Możecie podać je również z bitą śmietaną i frużeliną z wiśni. W takiej wersji również będzie smakować wyśmienicie :)
Aby cieszyć się najdelikatniejszą konsystencją pamiętajcie, by wyjąć ciasto z lodówki ok. 45 minut przed podaniem.

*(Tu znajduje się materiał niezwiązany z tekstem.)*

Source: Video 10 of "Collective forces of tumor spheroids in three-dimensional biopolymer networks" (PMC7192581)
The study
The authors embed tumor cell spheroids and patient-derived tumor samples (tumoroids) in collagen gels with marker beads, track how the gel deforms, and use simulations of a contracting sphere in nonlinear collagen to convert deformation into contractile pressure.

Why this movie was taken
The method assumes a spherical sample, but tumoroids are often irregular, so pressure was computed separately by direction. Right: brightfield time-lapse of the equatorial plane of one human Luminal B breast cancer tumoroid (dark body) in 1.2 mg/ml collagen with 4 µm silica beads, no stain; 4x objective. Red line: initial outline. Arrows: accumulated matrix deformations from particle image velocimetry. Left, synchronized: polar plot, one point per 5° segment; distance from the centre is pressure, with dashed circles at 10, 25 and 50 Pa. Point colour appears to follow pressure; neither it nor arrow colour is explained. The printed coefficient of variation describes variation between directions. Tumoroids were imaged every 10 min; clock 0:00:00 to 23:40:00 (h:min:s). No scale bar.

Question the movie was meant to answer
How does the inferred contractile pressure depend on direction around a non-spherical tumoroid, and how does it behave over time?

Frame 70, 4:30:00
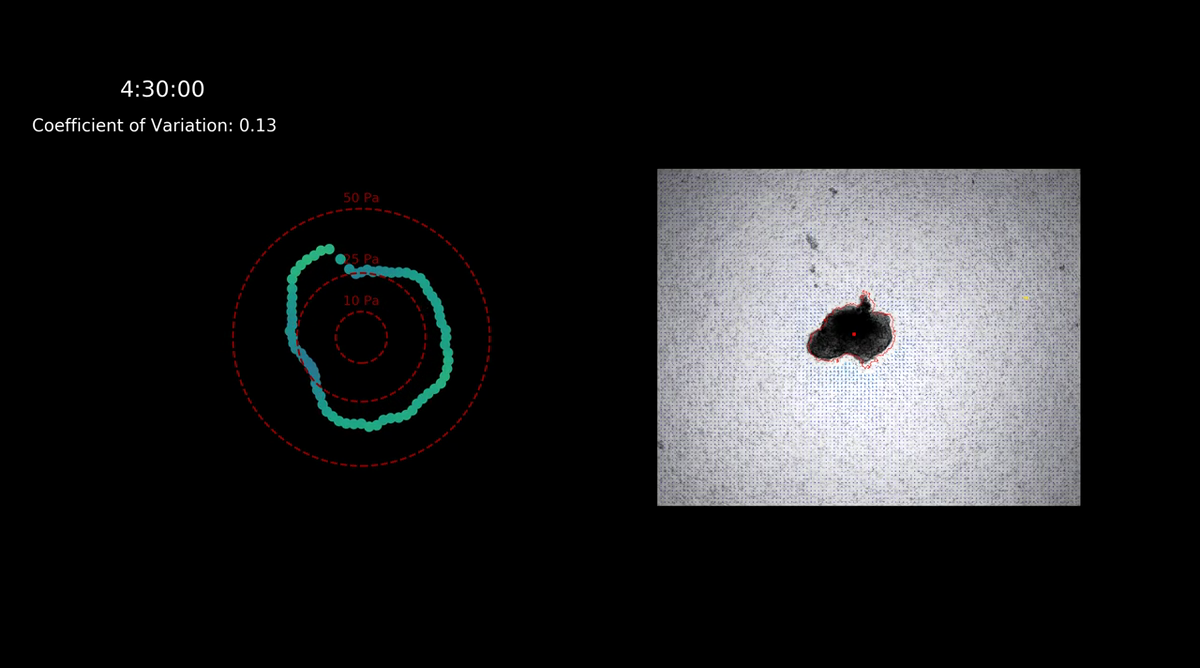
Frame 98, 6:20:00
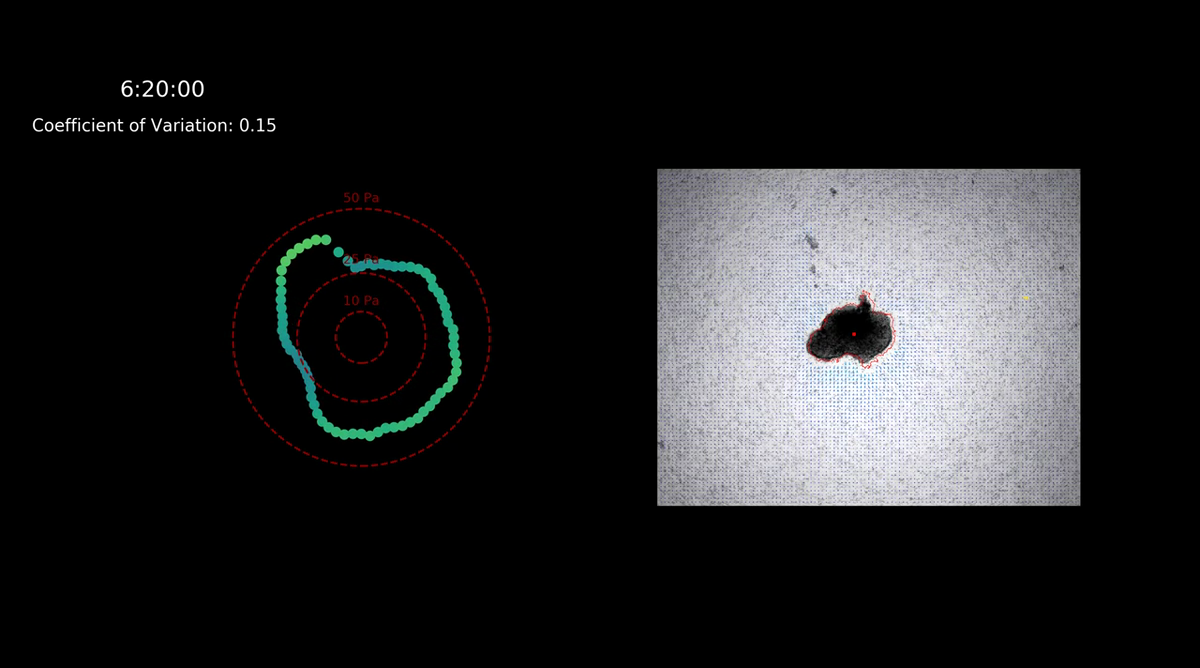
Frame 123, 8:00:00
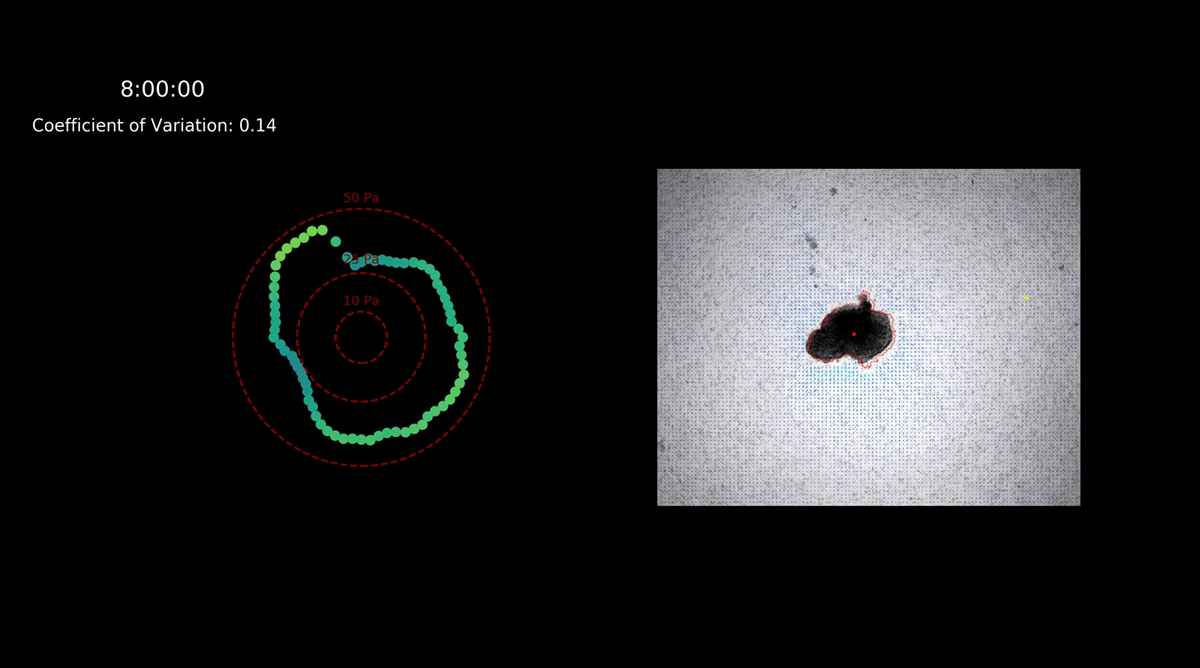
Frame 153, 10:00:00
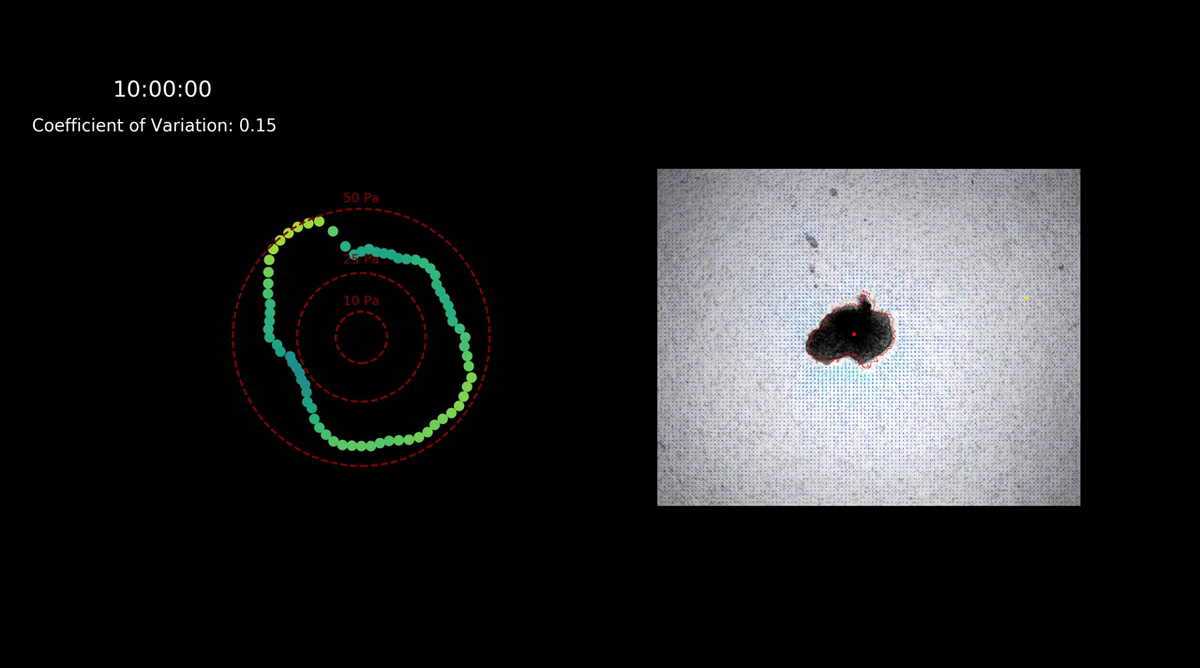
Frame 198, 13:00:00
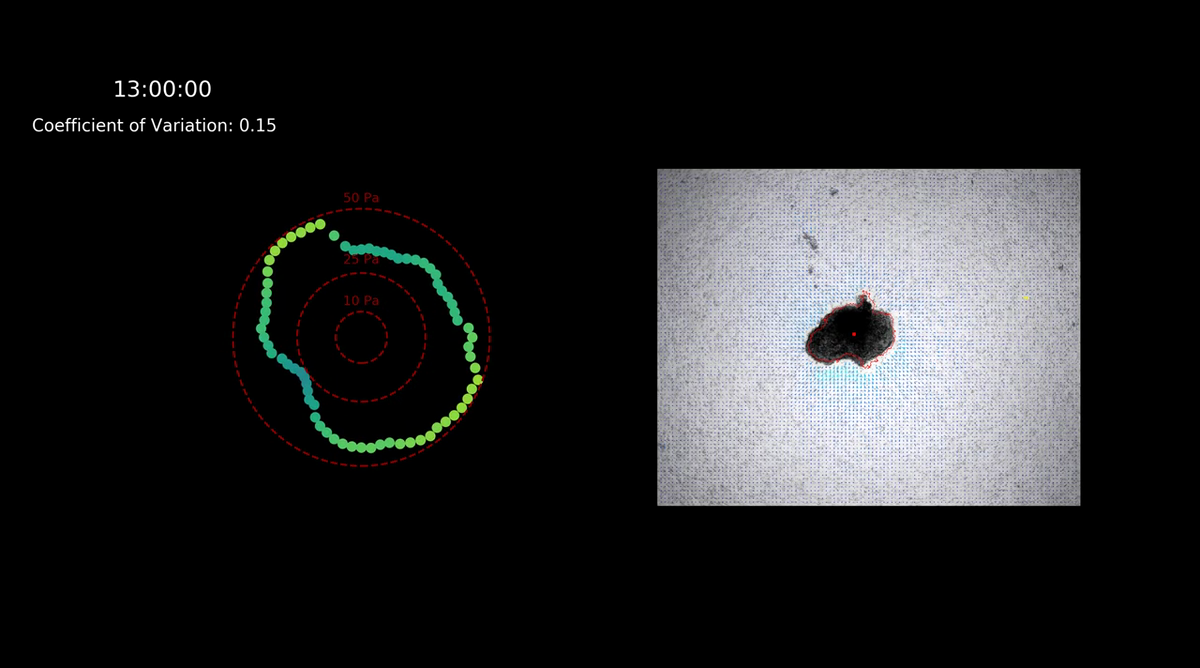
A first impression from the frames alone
The body spreads by about a fifth while its matrix is drawn inward. Seen: projected area rises about 5% by 8:00 and about 19-20% by 19:00, then holds. Over the same period inward matrix displacement and inferred pressure increase. Established: glioblastoma spheroids can expand while collagen moves toward them (cited in the notes). Inference: surface cells may spread out along fibres they reel in, or surface tension may fall so a thick body flattens. Area growth ends as mean pressure levels off, so the two may be coupled. Growth, flattening and spreading cannot be separated in one brightfield plane.

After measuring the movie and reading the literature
Tumour piece grows outward after pulling matrix in
One breast tumour fragment in collagen does most of its pulling on the gel in the first eight hours and then widens by about 13 percent, mainly on two sides, while the gel stays drawn towards it; the cause was not tested.

What could not be tested comes first: without a z-stack or inhibitors, neither volume nor cause can be established, and tilt of one lobe stays possible.

A fragment of human Luminal B breast tumour sits in collagen and pulls the gel towards itself. The first reader saw its outline widen by a fifth meanwhile, and suggested the two are coupled because both level off together.

The widening is real but smaller. Projected area stays flat for seven hours, is up about 1% at 8 h, 8% at 13 h and 14% at 19 h, then holds near 13%. It is positive at five of five thresholds, from 8 to 16%. The left lobe advances about 11 pixels and the concave underside 7 to 8, while the right flank ends where it began. The image softens over the day, but blurring the first frame similarly does not enlarge the outline.

The coupling is not supported. Pressure read from the authors' plot has made 86% of its rise by 8 h, when area has hardly changed. Sectors that advance more do not reliably differ in pressure.

Other movies make outward growth with inward matrix motion look ordinary. It was measured in three of three raw movies (6, 12, 4). The outline also widens in video 8, but by only about 5% in video 9, where arrows show strong inward motion. The flat first phase does not repeat in video 6, the only other tumoroid opened, which widens from the start.

Cause is inferred and evidence is mixed. In video 6 light absorption ends 22% higher, favouring added material, and cells protrude from the rim. But absorption there first falls 5% while area grows, and in video 10 total absorption barely changes as the left lobe becomes brighter, which leans to local thinning. The authors' doubling of cells was measured in U87, not tumoroids.

The source paper shows the movie and discusses growth without outward matrix motion, but I found no area curve in its text or in the figures opened. The nearest paper followed spreading and collagen contraction in three human tumour explants, one from breast. Spheroids that grow while pulling collagen in, and drug-treated ones that expand against inward collagen, are also in print. This is one more sample of a known behaviour; what is left as new is a delay between pulling and widening, in one tumoroid of two.

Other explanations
1. Flattening of a thick body as surface tension falls. For: left lobe brightens as it advances, optical density in video 10 barely changes, video 6 loses optical density early, solidity rises in video 10. Against: the core of video 10 darkens and optical density in video 6 later grows with area. 0.3, possibly a local contribution alongside growth.
2. Focus drift, tilt or rotation. For: edge and bead contrast soften. Against: simulated blur does not raise half-contrast area; growth is confined to left and underside; video 6 widens with crisp edges. Tilt of the lobe is untested and needs a z-stack. 0.1.
3. Segmentation or overlay artefact. Against: gain at 5 of 5 thresholds; new edge visibly outside the red outline. The same kind of segmentation finds early shrinkage of 2-3% in video 12 and only about 5% gain in video 9. 0.05.
4. Area and pressure plateaus coupled. Against: pressure is near its plateau by 10-12 h, area at about 19 h. Edge advance and local pressure correlate weakly and negatively in 4 of 4 time points (rho -0.13 to -0.34, p 0.10 to 0.55; 24 dependent sectors). Video 9 shows strong arrows with little area gain. For: in video 6 both slow late. 0.1.

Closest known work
Nearest: PMC11078555 (Blauth 2024; passages read): three human tumour explants, one of them breast, contract collagen while their area spreads. The breast explant's spreading levels off after 20 h while contraction continues to 80 h; another explant shows a negative relation between cell escape and local displacement. Differs: explants lie on top of collagen, and the order at the end is reversed.
PMC4896628 (Kopanska 2016; passages read; cited by the source): CT26 spheroids enlarge over 24 h while collagen farther out is pulled in, 'simultaneous pushing and pulling', ascribed to proliferation. Differs: mouse colon line, round spheroids, nearest collagen pushed outward.
PMC11069407 (passages read): drug-treated glioblastoma spheroids expand from 135 to 146 um radius while collagen moves in; ascribed to lower surface tension and cell-matrix interaction. Differs: drug-induced, 440 min.
PMC10585335 (passages read): lung cancer spheroids, displacement and spread area over time, negatively correlated.
PMC12442610 (passages read): breast spheroids wet coated substrates; 2D analogue.
Left as new: only the delay between pulling and widening in one embedded tumoroid.

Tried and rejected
First segmentation attempt stopped on a wrong panel position and the first crop cut off the left lobe; both redone. A first tracking script returned nothing and was replaced. Debris tracking in video 10 was too poor near the body late on (match 0.42-0.72) to check the authors' displacements. Edge advance against pressure by sector gave no reliable relation. Optical density was tried to separate flattening from growth and gave mixed results: for growth overall in video 6, against it early in video 6 and largely in video 10.

Składniki na tortownicę o średnicy 22 cm
Biszkopt:
- 1 jajko
- 1 żółtko
- 1/4 szklanki cukru
- 1/4 szklanki mąki
- 2 płaskie łyżki kakao
- 2 łyżki wody
- 1/4 łyżeczki proszku do pieczenia
Poncz:
- 50-70 ml wódki malinowej lub wiśniowej
Mus czekoladowy:
- 200 g gorzkiej czekolady
- 200 g mlecznej czekolady
- 500 ml kremówki (300 + 200)
- 4 (sparzone!) jajka
- 1 łyżka cukru pudru
- 3 płaskie łyżeczki żelatyny
- 50 ml wrzątku
Dodatkowo:
- świeże owoce
Spód tortownicy wykładamy papierem do pieczenia.

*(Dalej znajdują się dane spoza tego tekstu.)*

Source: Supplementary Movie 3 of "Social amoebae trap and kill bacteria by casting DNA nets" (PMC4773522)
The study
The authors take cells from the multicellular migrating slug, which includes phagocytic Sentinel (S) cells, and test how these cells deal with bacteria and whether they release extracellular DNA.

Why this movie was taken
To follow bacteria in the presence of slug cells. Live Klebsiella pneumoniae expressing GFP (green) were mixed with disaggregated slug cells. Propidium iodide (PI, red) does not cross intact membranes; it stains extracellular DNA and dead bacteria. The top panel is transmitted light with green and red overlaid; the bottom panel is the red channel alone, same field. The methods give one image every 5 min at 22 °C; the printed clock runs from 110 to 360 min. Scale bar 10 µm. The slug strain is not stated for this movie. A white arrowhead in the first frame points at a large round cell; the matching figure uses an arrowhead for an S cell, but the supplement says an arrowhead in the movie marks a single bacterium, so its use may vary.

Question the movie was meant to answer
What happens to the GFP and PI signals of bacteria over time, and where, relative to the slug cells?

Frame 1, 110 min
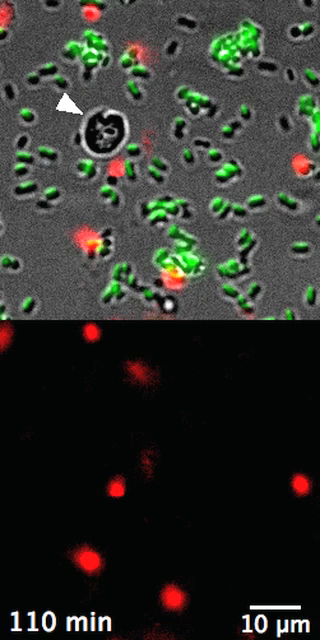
This is a killing assay between a social amoeba's immune-like cells and live bacteria. In the slug, most cells have stopped feeding, while a small set of phagocytic Sentinel cells still takes up bacteria and toxins and is shed as the slug migrates. Phagocytosis kills inside the cell; the test here is whether bacteria also die outside it, near released DNA, as in the extracellular traps of neutrophils. An intact Klebsiella keeps its GFP and excludes PI; one whose envelope fails should lose GFP and admit PI to its DNA.

At 110 min most rods, single or clumped, still hold GFP and show no PI, so their membranes are probably intact. Some rods already lack visible GFP without PI, perhaps from weak expression or focus rather than death. The arrowed amoeba, about 8 µm across, is rounded and vacuolated, excludes PI and contains no evident GFP bacteria; its S-cell identity is plausible but unproven. PI marks several patches of about 3–5 µm, larger than one rod, some compact and some diffuse. One lies close to the amoeba, others against bacterial clusters. These patches could be released DNA, dead-cell remnants or dead bacteria; their origin predates this frame.

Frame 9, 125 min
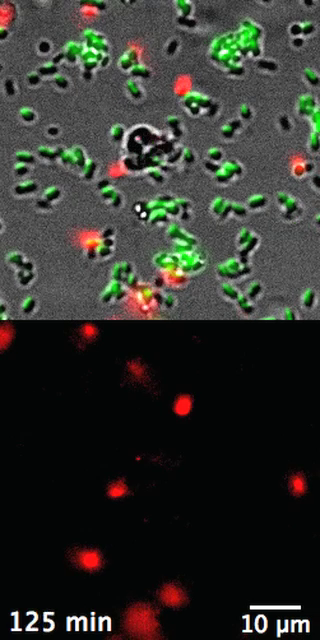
The arrowed amoeba is alive and probing its surroundings. By 120 min it has stretched from a sphere into a polarized wedge, probably by actin-driven protrusion, and by 125 min it has contracted again a few micrometres away, irregular and crowded by bacteria, with no bulk PI entry. GFP rods now overlap its outline, which could mean early phagocytosis or bacteria simply lying above or below it.

Its margin touches the PI patch beside it, which stays in place but reshapes slightly, while the fainter patch nearby becomes a few weak streaks where the cell now lies; the cell may have displaced or dispersed that DNA.

Extracellular PI also rises elsewhere. A broad, diffuse patch builds by 120 min around a bacterial cluster, and a compact 3–4 µm body appears beside another between 120 and 125 min. Release from a cell, bacterial lysis or drift could each explain these. Most rods still keep GFP, so contact with PI-stained material has not yet caused widespread loss.

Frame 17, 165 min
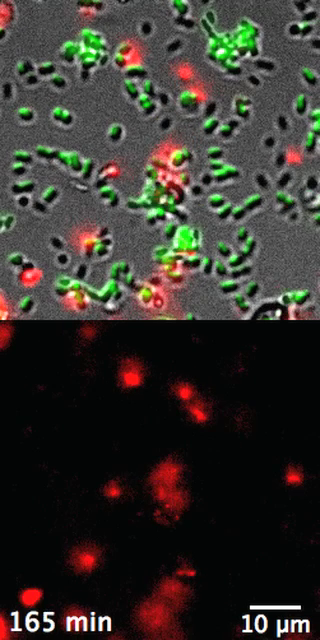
Amoebae crawl among bacteria here and PI-stained DNA collects on them, the strongest sign yet of a cell-linked source. At 130 min the central amoeba, or more than one, spreads several arms; one reaches a compact PI patch, which has two lobes by 145, through reshaping by the cell or lysis of a rod beside it. By 140 min two amoebae lie together, one with PI puncta, the other beside a bright patch over rods. At 145 that patch has gone and a PI cloud about 9 by 7 µm covers the first cell's position. Part of the cloud is therefore probably the same DNA, pulled or pushed about 8 µm; but PI summed over both cells rises by about a third, so some is newly exposed, by release, bacterial lysis or death of one cell. At 150 two vacuolated cells sit just below the cloud.

One amoeba then moves off. The other probably stays: a granular body crowded with GFP rods and dotted with PI puncta occupies its place at 160–165. The puncta may be DNA of bacteria dying in phagosomes. Many rods within the cloud keep GFP, so contact has not killed them quickly. New PI bodies also appear away from this pair.

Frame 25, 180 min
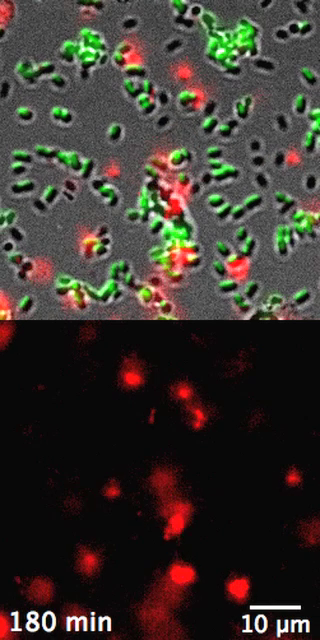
Bacteria probably break open here. Among rods right of the central group, one rod with patchy GFP at 165 min is replaced at 170 by a rod-sized PI spot, which swells to about 4 µm by 175 and then holds. Below the bright GFP clump, a rod-shaped PI streak about 3 µm long at 165 goes through the same change, filling out to 4–5 µm by 175. The sequence suggests envelope failure and a spilled, decondensing chromosome, with GFP loss at the first site. No amoeba touches that spot, though one lies about 8 µm away at the edge of the field, so some compact PI bodies need not be amoeba DNA; a diffusible killing factor, brief earlier contact or spontaneous lysis are all possible. Neighbouring rods keep GFP.

A compact body at lower left turns diffuse by 180 min, as if its DNA is loosening.

The central amoeba is alive: granular, with PI puncta, it reshapes and stretches toward the GFP clump by 180 as PI concentrates along it. GFP rods stay bright over it for 20 min; a vegetative cell was seen to extinguish an ingested Klebsiella in 3.5 min [PMC8545105], so many of these rods may be stuck outside. The isolated rod arrowed at 170 stays GFP-positive and PI-free.

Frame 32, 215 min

Piekarnik nagrzewamy do 180 stopni.
Jajko, żółtko oraz cukier łączymy ze sobą i miksujemy przez około 5 minut na najwyższych obrotach miksera.
Kiedy powstanie jasna, puszysta masa dodajemy wodę, a następnie mąkę przesianą z proszkiem do pieczenia i kakao.

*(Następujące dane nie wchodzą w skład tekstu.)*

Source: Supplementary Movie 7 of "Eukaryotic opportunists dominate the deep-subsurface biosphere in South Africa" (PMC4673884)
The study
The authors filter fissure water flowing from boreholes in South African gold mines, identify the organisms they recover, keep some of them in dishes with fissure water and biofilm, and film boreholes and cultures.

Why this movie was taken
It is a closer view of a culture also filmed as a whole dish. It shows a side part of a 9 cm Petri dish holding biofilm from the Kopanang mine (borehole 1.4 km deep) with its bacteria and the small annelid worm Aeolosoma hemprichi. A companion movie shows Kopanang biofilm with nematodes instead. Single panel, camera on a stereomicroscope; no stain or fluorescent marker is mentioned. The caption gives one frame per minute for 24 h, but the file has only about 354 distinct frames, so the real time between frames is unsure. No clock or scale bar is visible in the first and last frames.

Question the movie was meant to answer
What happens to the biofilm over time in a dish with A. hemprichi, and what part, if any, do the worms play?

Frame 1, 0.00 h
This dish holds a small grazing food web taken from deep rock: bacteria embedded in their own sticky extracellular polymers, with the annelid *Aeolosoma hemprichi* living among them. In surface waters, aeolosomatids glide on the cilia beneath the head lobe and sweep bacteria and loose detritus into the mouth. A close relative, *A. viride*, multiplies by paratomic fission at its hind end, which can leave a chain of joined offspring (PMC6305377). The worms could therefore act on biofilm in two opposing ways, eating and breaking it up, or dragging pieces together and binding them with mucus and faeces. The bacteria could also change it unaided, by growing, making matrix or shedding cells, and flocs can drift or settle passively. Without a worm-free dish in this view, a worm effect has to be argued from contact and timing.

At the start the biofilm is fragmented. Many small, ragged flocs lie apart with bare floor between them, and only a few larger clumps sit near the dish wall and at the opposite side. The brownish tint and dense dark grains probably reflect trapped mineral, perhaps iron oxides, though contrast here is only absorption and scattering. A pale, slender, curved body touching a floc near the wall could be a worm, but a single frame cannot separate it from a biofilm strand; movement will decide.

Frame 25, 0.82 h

Miksujemy na najwolniejszych obrotach, tylko do chwili połączenia się składników.
Ciasto przelewamy do tortownicy i wstawiamy do piekarnika. Pieczemy do suchego patyczka, ok. 12-14 minut.
Po wyjęciu z piekarnika biszkopt odstawiamy do całkowitego wystygnięcia, a następnie zdejmujemy z niego papier i ponownie umieszczamy go w formie. Skrapiamy obficie wódką.
W taki sposób, by nie dotykała wody, nad garnkiem z gotującą się wodą umieszczamy miskę.
Wlewamy do niej 200 ml kremówki i dodajemy drobno posiekaną czekoladę. Całość mieszamy do chwili powstania gładkiej, jednolitej masy. Mieszając od czasu do czasu czekoladę odstawiamy do wystygnięcia.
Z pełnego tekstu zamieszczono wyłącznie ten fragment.